Console Output Examples

Success Case:

🔍 Crawling: Neuer U-Bahn-Ausbau in München geplant...
   🌐 Translating title...
   ✓ Title translated (0.8s)
   🤖 Summarizing with AI...
   ✓ Summary: 45 words (from 320 words, 2.3s)
   ✓ Saved (320 words)

Translation Failure Case:

🔍 Crawling: Neuer U-Bahn-Ausbau in München geplant...
   🌐 Translating title...
   ⚠ Translation failed: Request timed out after 30 seconds
   🤖 Summarizing with AI...
   ✓ Summary: 45 words (from 320 words, 2.3s)
   ✓ Saved (320 words)

Testing Strategy

Unit Testing

Ollama Client Tests (test_ollama_client.py):

  1. Test successful translation with valid German title
  2. Test empty title input handling
  3. Test timeout handling
  4. Test connection error handling
  5. Test response cleaning (quotes, newlines, whitespace)
  6. Test translation with special characters
  7. Test translation with very long titles

Test Data Examples:

  • Simple: "München plant neue U-Bahn-Linie"
  • With quotes: ""Historischer Tag" für München"
  • With special chars: "Oktoberfest 2024: 7,5 Millionen Besucher"
  • Long: "Stadtrat beschließt umfassende Maßnahmen zur Verbesserung der Verkehrsinfrastruktur..."

Integration Testing

Crawler Service Tests:

  1. Test article processing with translation enabled
  2. Test article processing with translation disabled
  3. Test article processing when translation fails
  4. Test database document structure includes new fields
  5. Test console output formatting

Manual Testing

End-to-End Workflow:

  1. Enable Ollama in configuration
  2. Trigger crawl with max_articles=2
  3. Verify console shows translation status
  4. Check MongoDB for title_en and translated_at fields
  5. Send test newsletter
  6. Verify email displays English title with German subtitle

Test Scenarios:

  • Fresh crawl with Ollama enabled
  • Re-crawl existing articles (should skip translation)
  • Crawl with Ollama disabled
  • Crawl with Ollama server stopped (simulate failure)

Performance Testing

Metrics to Monitor:

  • Translation duration per article (target: < 2 seconds)
  • Impact on total crawl time (translation + summarization)
  • Ollama server resource usage

Expected Performance:

  • Translation: ~0.5-1.5 seconds per title
  • Total per article: ~3-5 seconds (translation + summarization)
  • Acceptable for batch processing during scheduled crawls

Configuration

No New Configuration Required

The translation feature uses existing Ollama configuration:

# From config.py (existing)
OLLAMA_ENABLED = True/False
OLLAMA_BASE_URL = "http://ollama:11434"
OLLAMA_MODEL = "phi3:latest"
OLLAMA_TIMEOUT = 30

Rationale: Simplifies deployment and maintains consistency. Translation is automatically enabled/disabled with the existing OLLAMA_ENABLED flag.

Deployment Considerations

Docker Container Updates

Affected Services:

  • crawler service: Needs rebuild to include new translation code
  • sender service: Needs rebuild to include updated newsletter template

Deployment Steps:

  1. Update code in news_crawler/ollama_client.py
  2. Update code in news_crawler/crawler_service.py
  3. Update template in news_sender/newsletter_template.html
  4. Rebuild containers: docker-compose up -d --build crawler sender
  5. No database migration needed (new fields are nullable)

Backward Compatibility

Existing Articles: Articles without title_en will display German title only (graceful fallback)

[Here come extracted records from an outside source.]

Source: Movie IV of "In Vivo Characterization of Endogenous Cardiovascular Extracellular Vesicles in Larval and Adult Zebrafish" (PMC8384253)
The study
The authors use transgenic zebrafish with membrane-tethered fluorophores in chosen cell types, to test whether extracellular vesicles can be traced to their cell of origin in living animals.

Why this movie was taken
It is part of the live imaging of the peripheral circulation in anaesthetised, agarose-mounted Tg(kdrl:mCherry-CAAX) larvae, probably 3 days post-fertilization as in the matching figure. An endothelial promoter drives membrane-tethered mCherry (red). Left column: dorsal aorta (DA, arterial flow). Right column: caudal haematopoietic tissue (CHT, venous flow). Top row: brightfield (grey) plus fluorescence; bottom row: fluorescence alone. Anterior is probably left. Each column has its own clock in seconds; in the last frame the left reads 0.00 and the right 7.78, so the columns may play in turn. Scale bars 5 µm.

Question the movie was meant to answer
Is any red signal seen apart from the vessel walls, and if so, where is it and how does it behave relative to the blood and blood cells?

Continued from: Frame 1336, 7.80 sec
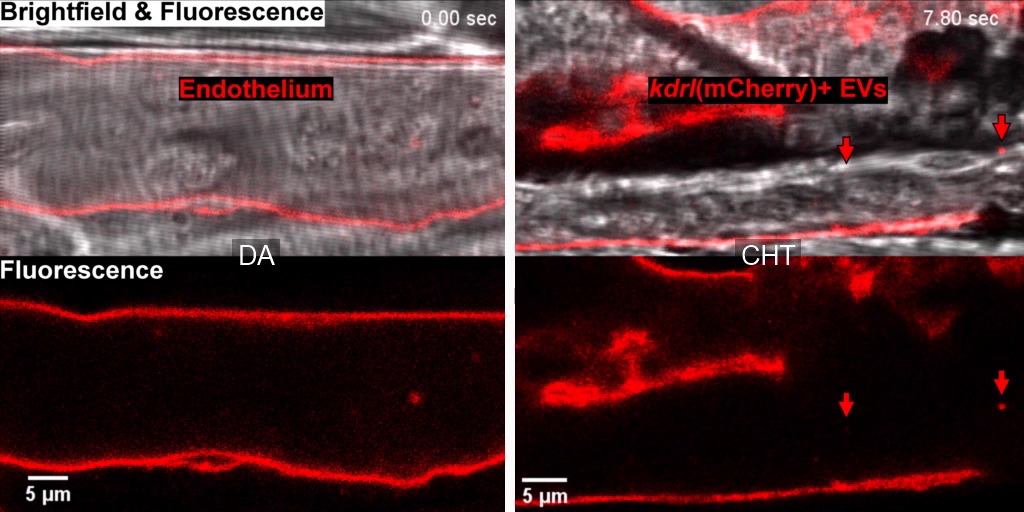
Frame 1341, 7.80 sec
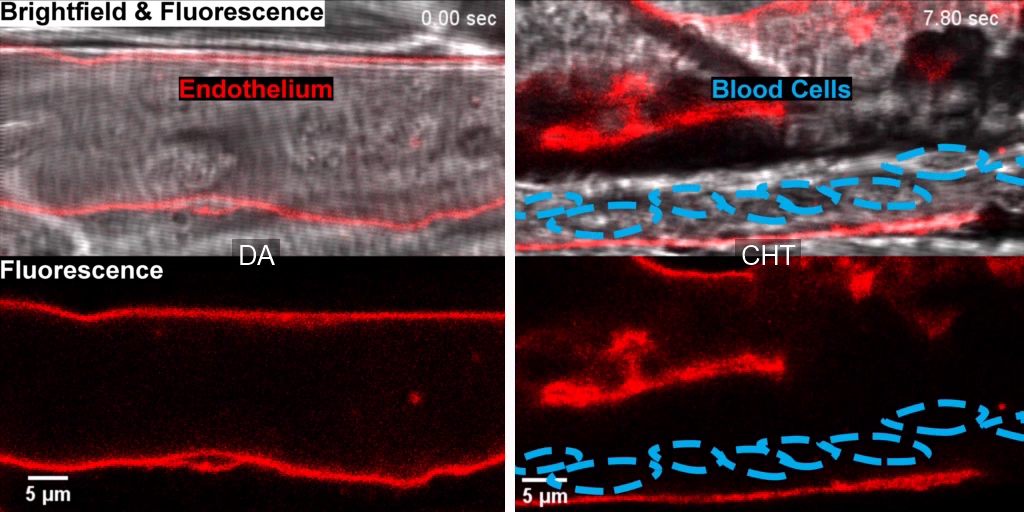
The caudal blood is held at the same instant, so nothing has moved. The authors now outline about eight blood cells, which shows how tightly this venous channel is packed. Most profiles are about 9–12 µm long but only 3–4 µm thick, consistent with flattened erythrocytes seen edge-on. They lie end to end and partly overlap, supporting the stacked arrangement over strict single file and leaving little plasma in view between them.

None of the outlined cells carries an mCherry rim, so the label again sits in small separate bodies. The brighter marked particle lies outside the outlines, at a notch between two cells. My earlier reading that it was free needs tempering: it clears the lens-shaped cell, but the next cell's edge is only about 1 µm away. The fainter one also lies just outside an outlined cell, at a similar distance. At such spacing, optical blur and overlapping depths cannot separate neighbouring plasma from attachment to a cell.

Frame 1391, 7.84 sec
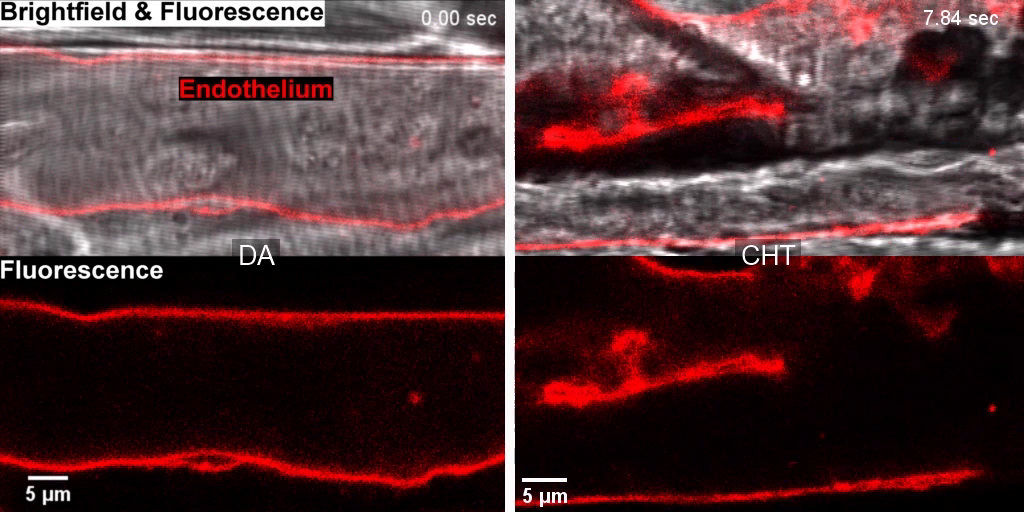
The caudal plexus is running again, and its brighter endothelial particle creeps toward the probable head end, with the returning venous blood. The compact mCherry spot moves about 1 µm in 0.04 s, roughly 25 µm/s, less than half the 60 µm/s of the particle that passed along the same edge at 7.40–7.64 s, while the endothelium stays fixed. It remains along the upper edge of the visible blood, where drag from the vessel wall or brief contact with it could slow a particle.

Two fainter spots now lie deeper among the blood, about 6 and 3 µm above the lower endothelial wall. The one nearer that wall was already just detectable in the held instant and has advanced nearly 3 µm, about 65 µm/s. The other could be the second marked particle after moving about 3 µm, or a new arrival. Both estimates rest on a single step near the noise, but they suggest that particles within the stream keep pace with it while the edge particle lags. The blood cells have changed from lens-shaped profiles to fine streaks that cannot be matched individually. The aorta is still held.

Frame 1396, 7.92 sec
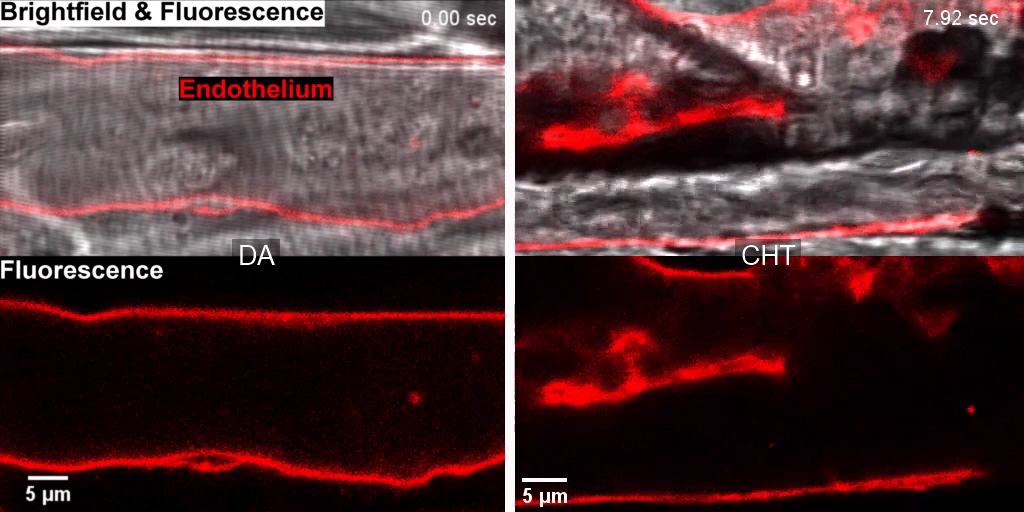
The caudal venous blood is carrying both endothelial particles in the same direction, probably headward, but at different speeds. In 0.08 s the brighter mCherry spot at the upper edge of the visible blood advances about 2.4 µm (30 µm/s), close to its earlier pace. If the fainter spot, about 4 µm deeper in the stream, is the same one as before, it advances nearly 6 µm (70 µm/s). A bright blood-cell edge lying between them shifts about 4.5 µm, though its match is less certain.

Speed rising away from the edge is what laminar flow would produce, as fluid near a wall is slowed by drag. That explains the brighter particle's creep without adhesion, and its steady movement argues against firm arrest, though brief contacts or rolling remain possible. The fainter particle keeps pace with the blood around it, so it may be in plasma or on a cell.

The endothelium stays fixed without visible budding, and the aorta is still held.

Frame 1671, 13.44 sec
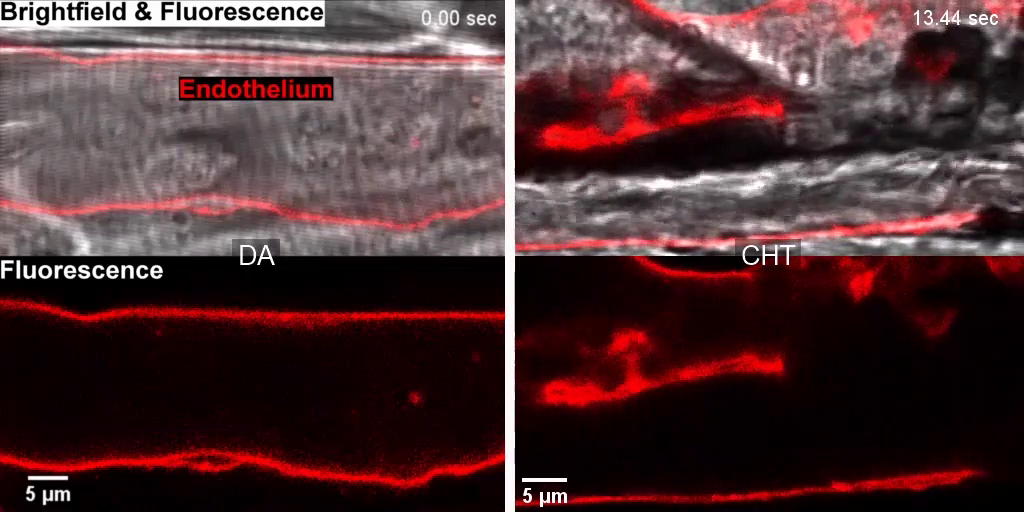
The caudal venous blood carries the bright edge particle right through the channel, so it was never held. Followed step by step, the compact mCherry spot keeps to about 25–45 µm/s until 8.4 s, then speeds up to about 65–85 µm/s and nears the headward end at 8.80 s, some 45 µm from its position at 7.92 s. It remains near the upper edge of the visible blood for most of this path, so it probably drifted away from the wall in depth or was caught by a faster pulse. Either way firm adhesion is excluded, although brief contact before 8.4 s is not.

The blood then brings a larger body bearing endothelial membrane. From 10.00 to 10.72 s a speckled patch several micrometres across travels headward about 34 µm just above the lower wall, at a steady 53 µm/s, with a smaller bright clump ahead of it at 10.64 s. Its size suggests a weakly labelled cell or a cell that has taken up label, though a vesicle cluster or fragment of a dying cell is possible. From 9.36 to 9.60 s a compact spot about 1 µm above the lower wall moves more slowly, about 40–45 µm/s.

Few distinct particles are seen from 11.52 s to now, so supply through this plane is intermittent. The endothelium stays fixed without visible budding. The aorta is still held.

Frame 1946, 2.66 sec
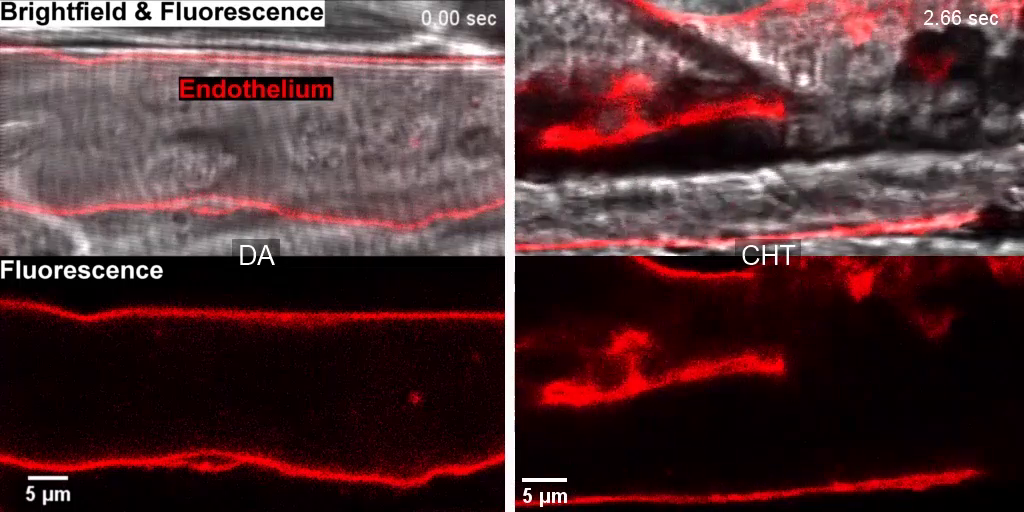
The caudal plexus keeps passing packed venous blood and, after a quiet stretch, another compact endothelial particle. From 15.36 to 15.76 s an mCherry spot travels headward about 31 µm through the stream at roughly 65–85 µm/s, a little above the usual pace of the blood, as expected away from the walls. Supply here is sparse and patchy, though the thin optical plane means others could be missed.

The clock then drops back to about zero. Faint particles near 2.2 and 2.4–2.5 s lie about 1 µm tailward of where they stood 0.02 s later in the first pass, and the blood pattern matches in the same way. These moments are therefore a replay and should not count as further observation time.

The blood cells show a dark, narrow profile beside grainy material at 14.32 s, a small lens at 0.82 s and tilted edges at 2.66 s, as expected of flattened cells turning while they flow. Those edges precede the smooth smear near 2.8 s by only about 0.14 s, so the smear need not mark a sustained fast phase.

The endothelium remains fixed without visible budding, and the aorta is still held.

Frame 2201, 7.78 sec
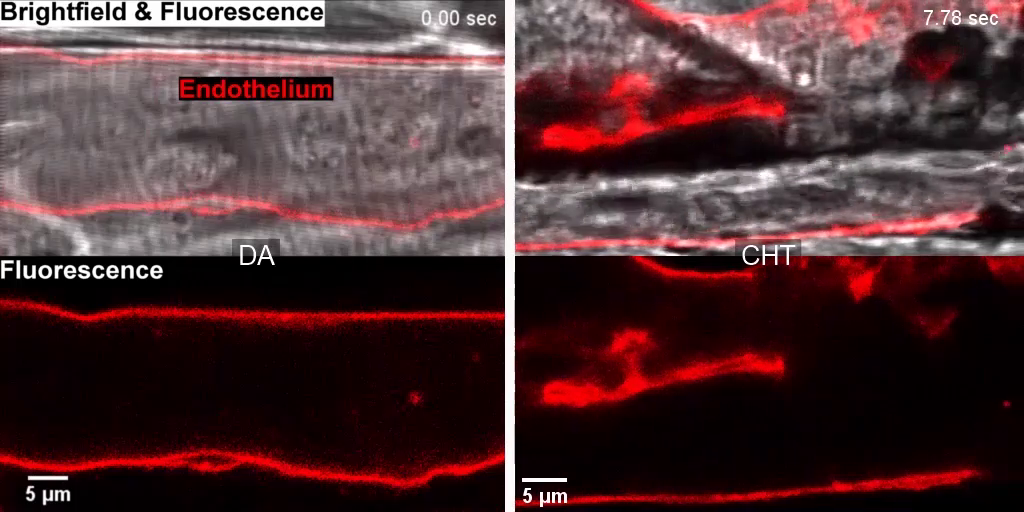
The caudal venous blood again brings the brighter endothelial particle in from the tailward, upstream side. This is the replay, 0.02 s before the authors' marked instant: the compact mCherry spot, about 0.7 µm across, sits at the tailward limit of view along the upper edge of the visible blood. It trails the earlier edge particle, which crossed from 7.38 to 7.62 s, so the two are separate bodies.

The replay repeats the same traffic 0.02 s apart from the first pass, which confirms it. The bright spot near 3 s moves with puncta that outline part of a rounded body. The particle of 4.82–5.22 s creeps just above the lower endothelial wall at about 30 µm/s, and a spot at 5.46–5.70 s continues at the same height and pace. If they are one, it hugged the wall for about 26 µm without stopping, which drag alone could explain. Between these passages, flattened cells turn and stack, from tilted, crescent-like edges at 3.54 and 4.42 s to lengthwise layers now.

The endothelium stays fixed without visible budding. Together, both vessels show mobile mCherry-bearing bodies apart from their walls, but the movie does not reveal their release or prove that each is a vesicle.

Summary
Endothelial cells line both vessels, and CAAX anchors mCherry to their membranes, so any membrane they shed stays labelled while blood carries it away. From 0.00 to 14.98 s, the aorta carried a continual succession of mCherry-bearing bodies, probably tailward. Most were compact spots of about 1 µm or less, from none to about six in view, without a steady trend. Their speed rose and fell about 1.4 times per second, between roughly 85 and 145 µm/s, as expected of a slow heartbeat. This is far below the 1,500–2,500 µm/s peaks measured in 2-day aortae (PMC1955438), so cardiac output is probably depressed. Cell-sized labelled bodies crossed at 4.26–4.58, near 6.9, at 11.62–12.10 and at 14.26–14.50 s.

The caudal plexus then ran. Tightly packed, probably flattened erythrocytes moved headward at a steadier 60 µm/s, with fewer particles. Compact ones crossed at 3.0, 4.84–5.16, 7.40–7.64, 7.72–8.80 and 15.36–15.76 s, and a speckled patch at 10.00–10.72 s. After 16.16 s the caudal sequence replays. Opposite travel in the two vessels fits arterial outflow and venous return. The endothelium stayed fixed, with no visible budding.

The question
The movie answers this largely. It clearly shows mCherry signal apart from the walls in both vessels, moving with the blood. Aortic particles lie at all depths across the lumen. Caudal particles lie along both edges of the stream and within it; those near a wall may creep at 25–30 µm/s (4.84–5.16 and 7.80–7.92 s), while those in the stream reach 65–85 µm/s (15.36–15.76 s).

Many particles pass clear of resolved cells, best seen at 4.00–4.18 s, when one outruns a blood cell. Others travel with a cell: over 28 µm at 6.82–7.14 s and over 23 µm at 14.34–14.50 s, which supports attachment in those cases. Most blood cells show no label, but a few do. The movie does not show release, or prove that each compact body is a vesicle rather than a fragment.

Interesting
First, some cells in the blood carry endothelial label: a rounded body ringed with puncta (4.26–4.58 s), an oval cell with a bright cap (11.62–12.10 s) and a cell with a weak haze (14.26–14.50 s). I am confident they exist, but not what they are. Another movie of this study shows a macrophage in a vessel with labelled intracellular compartments, so uptake is plausible. Dying endothelial cells, or blood cells born from haemogenic endothelium (PMC11136496), are alternatives. A macrophage reporter, a blood stem cell reporter and Annexin V would separate them.

Second, caudal particles near a wall lag the blood. The bright edge particle moved at 25–45 µm/s until 8.4 s, then sped up to 65–85 µm/s and left, so firm adhesion is excluded; wall drag probably suffices, with brief contact possible. In other zebrafish work, caudal-vein scavenger endothelium clears injected nanoparticles through Stabilin-2 (PMC9665412). Compare particles with inert beads at matched depths, and repeat in stabilin-2 mutants.

Third, the aortic ventral wall keeps a small lens of split membrane throughout. It is probably one cell's nuclear region, though a haemogenic cell is possible. A nuclear marker, a runx1 reporter and imaging over hours would distinguish them.

No Breaking Changes: Newsletter template handles NULL title_en values

Rollback Plan

If issues arise:

  1. Revert code changes
  2. Rebuild containers
  3. Existing articles with title_en will continue to work
  4. New articles will only have German titles

Future Enhancements

Potential Improvements (Out of Scope)

  1. Batch Translation: Translate multiple titles in single API call for efficiency
  2. Translation Caching: Cache common phrases/words to reduce API calls
  3. Multi-language Support: Add configuration for target language selection
  4. Translation Quality Metrics: Track and log translation quality scores
  5. Retry Logic: Implement retry with exponential backoff for failed translations
  6. Admin API: Add endpoint to re-translate existing articles

These enhancements are not included in the current implementation to maintain simplicity and focus on core functionality.